TASK INSTRUCTIONS
Report each line of the entries that includes "fleck" by copying it.

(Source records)

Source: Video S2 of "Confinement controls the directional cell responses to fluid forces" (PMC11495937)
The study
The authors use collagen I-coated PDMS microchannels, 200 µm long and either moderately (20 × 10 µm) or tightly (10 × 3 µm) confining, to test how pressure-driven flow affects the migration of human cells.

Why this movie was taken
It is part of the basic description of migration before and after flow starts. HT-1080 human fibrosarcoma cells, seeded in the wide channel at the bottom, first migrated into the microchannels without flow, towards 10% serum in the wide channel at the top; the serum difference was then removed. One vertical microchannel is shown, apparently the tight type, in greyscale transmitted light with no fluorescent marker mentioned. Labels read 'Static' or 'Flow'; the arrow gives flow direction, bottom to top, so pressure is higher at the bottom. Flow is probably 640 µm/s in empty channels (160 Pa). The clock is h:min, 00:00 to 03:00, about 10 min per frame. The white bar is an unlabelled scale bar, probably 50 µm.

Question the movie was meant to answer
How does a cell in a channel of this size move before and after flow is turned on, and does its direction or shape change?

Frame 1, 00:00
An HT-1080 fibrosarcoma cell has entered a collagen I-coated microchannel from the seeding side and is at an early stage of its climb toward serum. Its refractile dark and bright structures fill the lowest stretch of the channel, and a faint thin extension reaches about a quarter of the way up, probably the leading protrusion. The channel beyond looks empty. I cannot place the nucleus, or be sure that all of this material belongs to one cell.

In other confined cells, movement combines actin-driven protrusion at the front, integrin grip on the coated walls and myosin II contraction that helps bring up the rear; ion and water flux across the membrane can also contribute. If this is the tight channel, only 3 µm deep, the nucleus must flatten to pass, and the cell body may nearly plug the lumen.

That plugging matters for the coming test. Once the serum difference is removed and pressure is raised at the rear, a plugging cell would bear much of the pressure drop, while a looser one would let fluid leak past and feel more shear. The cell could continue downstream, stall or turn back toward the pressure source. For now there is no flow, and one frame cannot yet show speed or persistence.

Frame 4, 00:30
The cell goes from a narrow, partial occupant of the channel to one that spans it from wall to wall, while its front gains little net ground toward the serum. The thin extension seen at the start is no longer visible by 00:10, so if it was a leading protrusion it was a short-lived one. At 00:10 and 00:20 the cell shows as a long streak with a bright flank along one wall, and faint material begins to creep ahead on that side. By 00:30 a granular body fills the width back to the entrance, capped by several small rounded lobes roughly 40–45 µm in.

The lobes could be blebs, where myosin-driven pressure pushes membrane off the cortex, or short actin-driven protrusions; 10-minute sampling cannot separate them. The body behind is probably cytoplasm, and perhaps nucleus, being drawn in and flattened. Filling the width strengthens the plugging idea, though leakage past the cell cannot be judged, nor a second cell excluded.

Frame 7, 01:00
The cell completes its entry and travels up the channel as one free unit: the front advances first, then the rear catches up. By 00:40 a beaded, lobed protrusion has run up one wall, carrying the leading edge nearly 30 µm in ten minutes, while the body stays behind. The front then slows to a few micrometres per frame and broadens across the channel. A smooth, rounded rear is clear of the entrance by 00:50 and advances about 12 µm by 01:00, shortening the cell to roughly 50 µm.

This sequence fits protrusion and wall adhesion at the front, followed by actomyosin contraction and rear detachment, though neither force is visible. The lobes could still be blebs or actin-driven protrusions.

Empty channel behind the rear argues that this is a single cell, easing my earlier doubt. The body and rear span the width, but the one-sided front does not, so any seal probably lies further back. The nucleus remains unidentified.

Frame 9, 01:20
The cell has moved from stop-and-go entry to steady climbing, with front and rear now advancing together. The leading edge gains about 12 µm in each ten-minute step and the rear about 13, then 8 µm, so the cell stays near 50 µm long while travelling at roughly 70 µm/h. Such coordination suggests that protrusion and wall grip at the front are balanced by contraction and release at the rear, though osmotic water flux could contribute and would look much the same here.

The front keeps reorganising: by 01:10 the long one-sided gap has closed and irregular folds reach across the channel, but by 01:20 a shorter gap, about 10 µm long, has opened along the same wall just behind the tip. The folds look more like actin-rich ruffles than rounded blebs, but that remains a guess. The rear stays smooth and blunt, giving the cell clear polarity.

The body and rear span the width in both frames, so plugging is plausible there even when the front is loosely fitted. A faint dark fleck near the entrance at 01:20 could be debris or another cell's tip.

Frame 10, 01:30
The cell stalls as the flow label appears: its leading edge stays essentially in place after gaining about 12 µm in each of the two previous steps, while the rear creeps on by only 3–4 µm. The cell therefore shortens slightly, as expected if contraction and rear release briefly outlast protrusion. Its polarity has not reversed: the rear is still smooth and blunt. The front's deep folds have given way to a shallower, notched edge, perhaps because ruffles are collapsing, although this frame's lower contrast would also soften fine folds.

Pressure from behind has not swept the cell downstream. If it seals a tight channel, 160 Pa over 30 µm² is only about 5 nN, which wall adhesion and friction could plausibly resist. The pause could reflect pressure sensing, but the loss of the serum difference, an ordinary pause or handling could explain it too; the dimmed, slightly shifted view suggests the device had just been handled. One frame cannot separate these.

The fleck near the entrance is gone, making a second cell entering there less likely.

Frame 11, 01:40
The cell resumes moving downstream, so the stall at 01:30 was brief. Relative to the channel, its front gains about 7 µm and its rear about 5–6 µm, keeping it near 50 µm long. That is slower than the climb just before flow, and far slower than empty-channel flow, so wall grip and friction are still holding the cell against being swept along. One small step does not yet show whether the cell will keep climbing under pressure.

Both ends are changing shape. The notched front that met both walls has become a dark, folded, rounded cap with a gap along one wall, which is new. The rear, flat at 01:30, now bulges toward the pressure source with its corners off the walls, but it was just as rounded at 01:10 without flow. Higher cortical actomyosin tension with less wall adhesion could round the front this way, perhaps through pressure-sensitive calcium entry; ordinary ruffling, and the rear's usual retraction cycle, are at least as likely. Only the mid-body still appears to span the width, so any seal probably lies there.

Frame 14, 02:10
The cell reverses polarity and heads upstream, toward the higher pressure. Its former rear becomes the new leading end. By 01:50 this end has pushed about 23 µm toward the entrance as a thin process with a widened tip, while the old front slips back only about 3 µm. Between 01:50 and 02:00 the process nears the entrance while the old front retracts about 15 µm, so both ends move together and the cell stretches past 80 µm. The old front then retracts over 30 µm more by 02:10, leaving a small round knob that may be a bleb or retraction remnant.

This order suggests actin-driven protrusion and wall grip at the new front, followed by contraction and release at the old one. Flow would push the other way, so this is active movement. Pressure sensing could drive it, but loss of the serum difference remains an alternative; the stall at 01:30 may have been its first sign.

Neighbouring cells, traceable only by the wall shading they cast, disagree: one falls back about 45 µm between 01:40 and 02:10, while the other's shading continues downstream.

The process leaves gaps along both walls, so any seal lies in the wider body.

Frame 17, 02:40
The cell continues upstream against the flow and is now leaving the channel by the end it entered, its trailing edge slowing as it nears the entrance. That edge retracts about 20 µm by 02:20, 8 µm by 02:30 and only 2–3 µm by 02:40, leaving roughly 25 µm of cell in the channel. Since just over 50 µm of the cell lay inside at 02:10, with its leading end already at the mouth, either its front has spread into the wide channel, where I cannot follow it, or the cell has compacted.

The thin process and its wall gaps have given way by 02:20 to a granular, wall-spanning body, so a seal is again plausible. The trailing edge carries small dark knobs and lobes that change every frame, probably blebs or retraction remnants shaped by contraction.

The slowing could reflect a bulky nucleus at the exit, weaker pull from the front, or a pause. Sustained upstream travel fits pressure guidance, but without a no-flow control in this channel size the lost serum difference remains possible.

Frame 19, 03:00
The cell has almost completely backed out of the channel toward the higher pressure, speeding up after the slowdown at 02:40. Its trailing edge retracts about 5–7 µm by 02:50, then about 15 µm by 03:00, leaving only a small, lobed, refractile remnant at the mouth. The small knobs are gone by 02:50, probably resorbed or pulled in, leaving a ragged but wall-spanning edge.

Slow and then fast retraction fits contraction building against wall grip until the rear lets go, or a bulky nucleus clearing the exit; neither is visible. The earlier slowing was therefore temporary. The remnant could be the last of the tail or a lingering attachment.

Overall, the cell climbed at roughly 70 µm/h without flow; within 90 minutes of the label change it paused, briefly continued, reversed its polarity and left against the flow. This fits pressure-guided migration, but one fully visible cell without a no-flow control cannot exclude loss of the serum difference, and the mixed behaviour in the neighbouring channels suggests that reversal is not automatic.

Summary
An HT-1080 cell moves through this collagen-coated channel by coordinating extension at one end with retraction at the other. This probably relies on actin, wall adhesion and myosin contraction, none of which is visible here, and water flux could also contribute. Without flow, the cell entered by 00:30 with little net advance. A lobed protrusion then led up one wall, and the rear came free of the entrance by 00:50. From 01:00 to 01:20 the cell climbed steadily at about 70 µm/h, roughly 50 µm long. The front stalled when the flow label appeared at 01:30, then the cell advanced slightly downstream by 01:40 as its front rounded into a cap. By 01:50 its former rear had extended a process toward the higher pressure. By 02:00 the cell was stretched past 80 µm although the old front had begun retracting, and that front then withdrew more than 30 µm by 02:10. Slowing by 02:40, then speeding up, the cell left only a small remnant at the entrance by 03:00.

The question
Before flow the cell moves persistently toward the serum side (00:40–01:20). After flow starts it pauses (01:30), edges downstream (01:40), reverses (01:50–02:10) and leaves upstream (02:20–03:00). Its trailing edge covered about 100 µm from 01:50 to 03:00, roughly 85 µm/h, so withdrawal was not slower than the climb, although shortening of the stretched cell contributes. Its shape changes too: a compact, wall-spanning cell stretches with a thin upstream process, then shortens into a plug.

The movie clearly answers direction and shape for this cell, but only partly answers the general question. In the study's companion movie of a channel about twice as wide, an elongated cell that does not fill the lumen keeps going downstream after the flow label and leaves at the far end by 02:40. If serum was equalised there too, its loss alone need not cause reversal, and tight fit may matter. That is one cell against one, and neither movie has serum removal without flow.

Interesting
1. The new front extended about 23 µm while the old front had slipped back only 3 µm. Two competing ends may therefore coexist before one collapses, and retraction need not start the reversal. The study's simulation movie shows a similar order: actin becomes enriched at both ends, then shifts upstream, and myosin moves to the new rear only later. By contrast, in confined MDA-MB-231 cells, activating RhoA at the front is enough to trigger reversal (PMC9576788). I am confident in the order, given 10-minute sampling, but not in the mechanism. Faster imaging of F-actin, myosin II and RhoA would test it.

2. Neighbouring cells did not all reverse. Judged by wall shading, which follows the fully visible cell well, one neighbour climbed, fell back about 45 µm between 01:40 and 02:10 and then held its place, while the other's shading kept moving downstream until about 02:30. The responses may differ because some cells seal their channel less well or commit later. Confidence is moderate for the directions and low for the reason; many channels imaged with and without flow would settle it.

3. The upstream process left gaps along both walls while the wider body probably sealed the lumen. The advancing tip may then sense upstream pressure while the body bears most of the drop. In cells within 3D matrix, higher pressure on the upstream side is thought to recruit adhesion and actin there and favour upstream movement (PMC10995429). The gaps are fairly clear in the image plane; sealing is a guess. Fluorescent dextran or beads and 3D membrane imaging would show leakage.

OUTPUT FOR THIS EXERCISE
The body and rear span the width in both frames, so plugging is plausible there even when the front is loosely fitted. A faint dark fleck near the entrance at 01:20 could be debris or another cell's tip.
The fleck near the entrance is gone, making a second cell entering there less likely.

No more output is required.